With the pictures left out, print exactly the lines below that run from the one containing "The authors film" through the one containing "Frame 64 of 326".

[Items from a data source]
========
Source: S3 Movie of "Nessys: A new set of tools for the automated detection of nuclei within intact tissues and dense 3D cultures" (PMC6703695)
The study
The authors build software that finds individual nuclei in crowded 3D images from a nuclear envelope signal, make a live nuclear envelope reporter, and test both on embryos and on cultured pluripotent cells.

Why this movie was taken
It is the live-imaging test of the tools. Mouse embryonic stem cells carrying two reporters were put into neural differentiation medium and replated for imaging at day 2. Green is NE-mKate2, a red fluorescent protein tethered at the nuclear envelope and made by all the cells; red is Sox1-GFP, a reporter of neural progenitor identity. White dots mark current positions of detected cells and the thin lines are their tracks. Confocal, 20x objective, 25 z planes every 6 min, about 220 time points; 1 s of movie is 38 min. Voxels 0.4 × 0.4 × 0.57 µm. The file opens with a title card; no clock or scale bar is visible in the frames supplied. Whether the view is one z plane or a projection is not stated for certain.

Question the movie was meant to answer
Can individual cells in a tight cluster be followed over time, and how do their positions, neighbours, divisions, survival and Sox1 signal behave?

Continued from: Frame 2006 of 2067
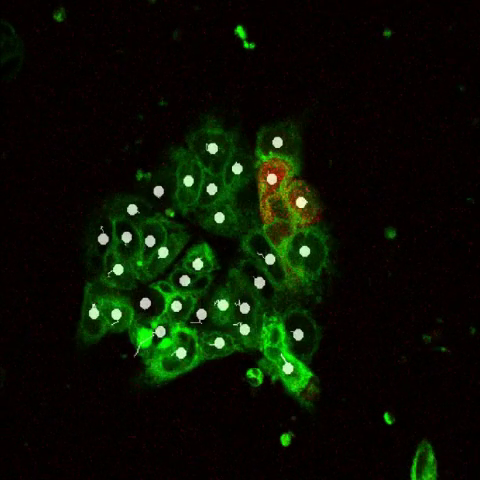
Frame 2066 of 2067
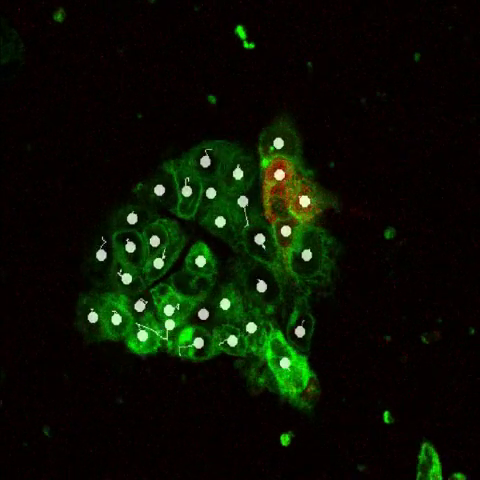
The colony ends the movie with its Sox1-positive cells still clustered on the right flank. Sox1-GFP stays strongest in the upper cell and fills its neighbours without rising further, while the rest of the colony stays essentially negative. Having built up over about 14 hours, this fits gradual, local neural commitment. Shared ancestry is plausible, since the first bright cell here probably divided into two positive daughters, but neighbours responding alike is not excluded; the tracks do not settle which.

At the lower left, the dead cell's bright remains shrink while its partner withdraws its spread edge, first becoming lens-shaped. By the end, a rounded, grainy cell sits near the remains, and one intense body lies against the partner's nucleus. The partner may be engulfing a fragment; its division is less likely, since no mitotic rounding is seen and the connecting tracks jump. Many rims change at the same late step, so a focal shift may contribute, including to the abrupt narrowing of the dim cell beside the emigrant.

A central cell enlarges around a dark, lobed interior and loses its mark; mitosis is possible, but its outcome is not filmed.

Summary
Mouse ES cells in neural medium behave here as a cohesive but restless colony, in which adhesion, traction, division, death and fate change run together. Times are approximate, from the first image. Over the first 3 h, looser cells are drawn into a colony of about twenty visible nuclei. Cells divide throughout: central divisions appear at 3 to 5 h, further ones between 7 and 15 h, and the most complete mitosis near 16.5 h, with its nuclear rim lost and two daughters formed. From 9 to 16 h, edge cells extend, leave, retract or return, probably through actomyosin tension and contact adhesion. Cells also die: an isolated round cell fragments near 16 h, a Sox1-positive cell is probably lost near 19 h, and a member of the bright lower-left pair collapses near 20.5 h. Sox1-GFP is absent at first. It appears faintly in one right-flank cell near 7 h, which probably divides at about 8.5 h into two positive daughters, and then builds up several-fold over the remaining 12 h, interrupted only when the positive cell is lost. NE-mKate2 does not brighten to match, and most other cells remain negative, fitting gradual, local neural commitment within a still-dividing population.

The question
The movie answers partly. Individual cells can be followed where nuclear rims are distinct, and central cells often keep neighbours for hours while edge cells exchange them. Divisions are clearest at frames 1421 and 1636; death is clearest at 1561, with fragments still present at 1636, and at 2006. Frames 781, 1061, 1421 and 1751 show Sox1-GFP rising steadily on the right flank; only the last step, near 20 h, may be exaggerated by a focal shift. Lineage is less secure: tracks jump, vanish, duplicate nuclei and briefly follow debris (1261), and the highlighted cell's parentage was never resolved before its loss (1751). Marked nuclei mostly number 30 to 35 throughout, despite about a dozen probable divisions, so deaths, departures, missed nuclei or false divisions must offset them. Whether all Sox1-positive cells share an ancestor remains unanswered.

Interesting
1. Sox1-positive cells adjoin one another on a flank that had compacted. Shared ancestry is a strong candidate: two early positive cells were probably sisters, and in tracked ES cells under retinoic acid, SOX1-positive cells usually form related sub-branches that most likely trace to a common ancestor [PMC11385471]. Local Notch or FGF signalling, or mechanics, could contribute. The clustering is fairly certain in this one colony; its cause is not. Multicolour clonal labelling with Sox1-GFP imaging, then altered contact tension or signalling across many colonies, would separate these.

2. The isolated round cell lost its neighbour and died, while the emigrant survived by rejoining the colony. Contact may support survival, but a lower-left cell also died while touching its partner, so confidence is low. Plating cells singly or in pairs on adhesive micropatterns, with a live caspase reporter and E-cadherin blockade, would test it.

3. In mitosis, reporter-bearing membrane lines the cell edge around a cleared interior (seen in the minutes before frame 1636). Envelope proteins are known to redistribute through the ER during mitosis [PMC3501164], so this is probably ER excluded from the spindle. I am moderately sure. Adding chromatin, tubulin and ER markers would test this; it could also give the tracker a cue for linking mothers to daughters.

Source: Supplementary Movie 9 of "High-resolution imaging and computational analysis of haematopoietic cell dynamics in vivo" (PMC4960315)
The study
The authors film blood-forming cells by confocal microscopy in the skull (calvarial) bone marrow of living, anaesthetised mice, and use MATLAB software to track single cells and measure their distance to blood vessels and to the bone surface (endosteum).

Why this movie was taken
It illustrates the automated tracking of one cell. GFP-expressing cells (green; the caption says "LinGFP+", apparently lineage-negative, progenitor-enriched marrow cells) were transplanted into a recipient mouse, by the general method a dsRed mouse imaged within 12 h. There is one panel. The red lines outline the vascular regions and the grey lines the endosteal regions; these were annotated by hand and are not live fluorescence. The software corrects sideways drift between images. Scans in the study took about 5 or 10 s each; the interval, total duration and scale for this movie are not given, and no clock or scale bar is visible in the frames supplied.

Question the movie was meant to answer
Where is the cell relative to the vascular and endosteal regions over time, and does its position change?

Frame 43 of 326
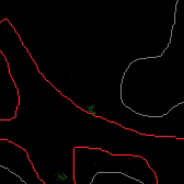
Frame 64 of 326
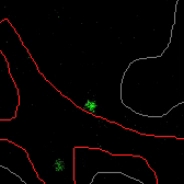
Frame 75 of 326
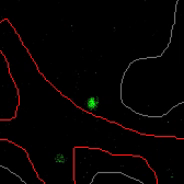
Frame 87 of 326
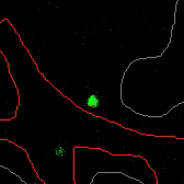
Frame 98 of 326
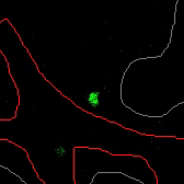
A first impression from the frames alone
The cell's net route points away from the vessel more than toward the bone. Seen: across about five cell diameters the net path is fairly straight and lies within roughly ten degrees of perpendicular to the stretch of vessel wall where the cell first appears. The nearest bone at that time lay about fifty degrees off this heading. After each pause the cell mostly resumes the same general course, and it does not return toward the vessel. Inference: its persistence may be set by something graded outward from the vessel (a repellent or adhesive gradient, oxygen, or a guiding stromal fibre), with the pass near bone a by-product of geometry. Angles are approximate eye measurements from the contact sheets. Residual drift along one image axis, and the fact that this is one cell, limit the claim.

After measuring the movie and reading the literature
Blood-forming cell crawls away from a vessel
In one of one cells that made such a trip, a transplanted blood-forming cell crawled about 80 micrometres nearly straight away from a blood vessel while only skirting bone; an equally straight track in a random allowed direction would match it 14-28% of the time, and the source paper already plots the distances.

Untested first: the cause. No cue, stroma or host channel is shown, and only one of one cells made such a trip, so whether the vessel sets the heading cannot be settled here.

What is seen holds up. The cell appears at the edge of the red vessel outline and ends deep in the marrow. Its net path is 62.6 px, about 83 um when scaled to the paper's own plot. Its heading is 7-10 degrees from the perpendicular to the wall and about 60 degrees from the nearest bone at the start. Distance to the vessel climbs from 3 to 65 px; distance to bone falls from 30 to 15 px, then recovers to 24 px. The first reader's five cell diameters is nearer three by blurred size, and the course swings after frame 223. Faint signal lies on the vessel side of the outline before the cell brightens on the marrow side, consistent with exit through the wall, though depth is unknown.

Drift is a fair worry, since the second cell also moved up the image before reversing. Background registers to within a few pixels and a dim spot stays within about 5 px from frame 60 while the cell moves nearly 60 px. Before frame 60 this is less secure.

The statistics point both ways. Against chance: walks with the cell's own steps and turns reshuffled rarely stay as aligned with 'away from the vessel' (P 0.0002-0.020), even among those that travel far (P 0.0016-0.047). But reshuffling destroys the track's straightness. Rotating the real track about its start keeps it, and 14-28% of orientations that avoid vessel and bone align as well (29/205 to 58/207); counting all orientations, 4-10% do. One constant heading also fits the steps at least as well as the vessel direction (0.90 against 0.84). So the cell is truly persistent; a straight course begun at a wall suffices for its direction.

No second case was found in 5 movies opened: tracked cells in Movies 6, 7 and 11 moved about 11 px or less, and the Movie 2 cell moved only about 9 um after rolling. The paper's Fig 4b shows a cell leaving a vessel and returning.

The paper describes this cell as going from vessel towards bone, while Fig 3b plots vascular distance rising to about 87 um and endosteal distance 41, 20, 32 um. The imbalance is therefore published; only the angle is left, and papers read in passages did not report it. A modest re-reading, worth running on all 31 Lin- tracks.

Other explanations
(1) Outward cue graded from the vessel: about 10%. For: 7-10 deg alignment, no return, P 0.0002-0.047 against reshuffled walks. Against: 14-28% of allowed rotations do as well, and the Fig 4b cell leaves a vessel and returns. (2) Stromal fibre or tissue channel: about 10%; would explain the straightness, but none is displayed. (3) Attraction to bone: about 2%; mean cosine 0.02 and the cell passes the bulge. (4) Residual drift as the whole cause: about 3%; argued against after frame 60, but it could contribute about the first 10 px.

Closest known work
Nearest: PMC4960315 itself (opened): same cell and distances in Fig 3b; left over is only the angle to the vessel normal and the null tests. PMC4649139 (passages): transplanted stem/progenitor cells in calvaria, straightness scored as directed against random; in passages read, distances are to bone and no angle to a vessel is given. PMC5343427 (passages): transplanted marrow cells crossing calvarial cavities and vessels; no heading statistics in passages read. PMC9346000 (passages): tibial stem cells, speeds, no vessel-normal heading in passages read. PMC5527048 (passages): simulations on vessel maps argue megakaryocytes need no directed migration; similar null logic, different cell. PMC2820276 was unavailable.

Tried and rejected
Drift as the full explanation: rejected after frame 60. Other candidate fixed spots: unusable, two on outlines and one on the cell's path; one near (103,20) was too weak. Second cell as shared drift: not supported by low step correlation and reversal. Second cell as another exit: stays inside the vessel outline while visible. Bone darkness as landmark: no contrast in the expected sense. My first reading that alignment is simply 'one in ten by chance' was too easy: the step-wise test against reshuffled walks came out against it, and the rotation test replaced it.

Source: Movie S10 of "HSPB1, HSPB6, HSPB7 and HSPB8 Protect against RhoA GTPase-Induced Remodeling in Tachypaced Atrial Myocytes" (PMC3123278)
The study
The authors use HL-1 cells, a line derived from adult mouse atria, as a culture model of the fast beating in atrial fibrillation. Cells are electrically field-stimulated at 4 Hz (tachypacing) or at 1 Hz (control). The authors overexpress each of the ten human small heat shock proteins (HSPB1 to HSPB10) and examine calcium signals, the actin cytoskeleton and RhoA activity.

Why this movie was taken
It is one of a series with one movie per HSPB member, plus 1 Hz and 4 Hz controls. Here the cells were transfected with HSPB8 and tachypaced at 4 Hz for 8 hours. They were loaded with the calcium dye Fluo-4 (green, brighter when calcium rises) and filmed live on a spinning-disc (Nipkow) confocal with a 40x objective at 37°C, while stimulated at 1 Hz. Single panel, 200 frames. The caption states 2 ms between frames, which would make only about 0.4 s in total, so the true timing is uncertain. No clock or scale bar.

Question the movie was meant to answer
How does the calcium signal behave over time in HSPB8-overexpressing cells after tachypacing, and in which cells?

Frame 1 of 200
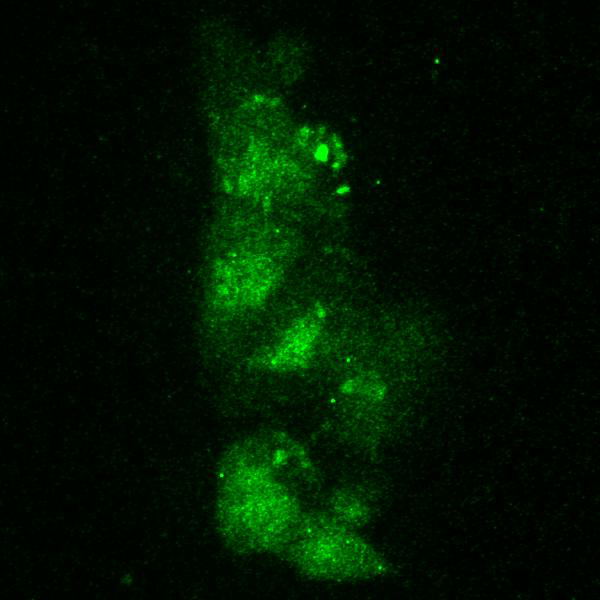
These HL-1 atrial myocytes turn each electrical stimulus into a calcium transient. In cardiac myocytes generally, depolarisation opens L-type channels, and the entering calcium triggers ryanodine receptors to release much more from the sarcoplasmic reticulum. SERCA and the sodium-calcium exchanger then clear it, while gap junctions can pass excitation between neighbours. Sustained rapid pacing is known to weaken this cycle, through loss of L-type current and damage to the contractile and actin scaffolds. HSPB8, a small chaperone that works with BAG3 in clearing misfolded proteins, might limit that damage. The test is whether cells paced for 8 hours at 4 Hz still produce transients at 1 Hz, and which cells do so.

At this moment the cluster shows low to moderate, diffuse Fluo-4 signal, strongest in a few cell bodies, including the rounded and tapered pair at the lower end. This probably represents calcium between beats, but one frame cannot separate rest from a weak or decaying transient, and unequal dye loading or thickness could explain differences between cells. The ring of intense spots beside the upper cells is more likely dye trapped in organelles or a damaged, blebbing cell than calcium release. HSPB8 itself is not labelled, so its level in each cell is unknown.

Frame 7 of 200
========
» TASK OUTPUT
The authors film blood-forming cells by confocal microscopy in the skull (calvarial) bone marrow of living, anaesthetised mice, and use MATLAB software to track single cells and measure their distance to blood vessels and to the bone surface (endosteum).

Why this movie was taken
It illustrates the automated tracking of one cell. GFP-expressing cells (green; the caption says "LinGFP+", apparently lineage-negative, progenitor-enriched marrow cells) were transplanted into a recipient mouse, by the general method a dsRed mouse imaged within 12 h. There is one panel. The red lines outline the vascular regions and the grey lines the endosteal regions; these were annotated by hand and are not live fluorescence. The software corrects sideways drift between images. Scans in the study took about 5 or 10 s each; the interval, total duration and scale for this movie are not given, and no clock or scale bar is visible in the frames supplied.

Question the movie was meant to answer
Where is the cell relative to the vascular and endosteal regions over time, and does its position change?

Frame 43 of 326
Frame 64 of 326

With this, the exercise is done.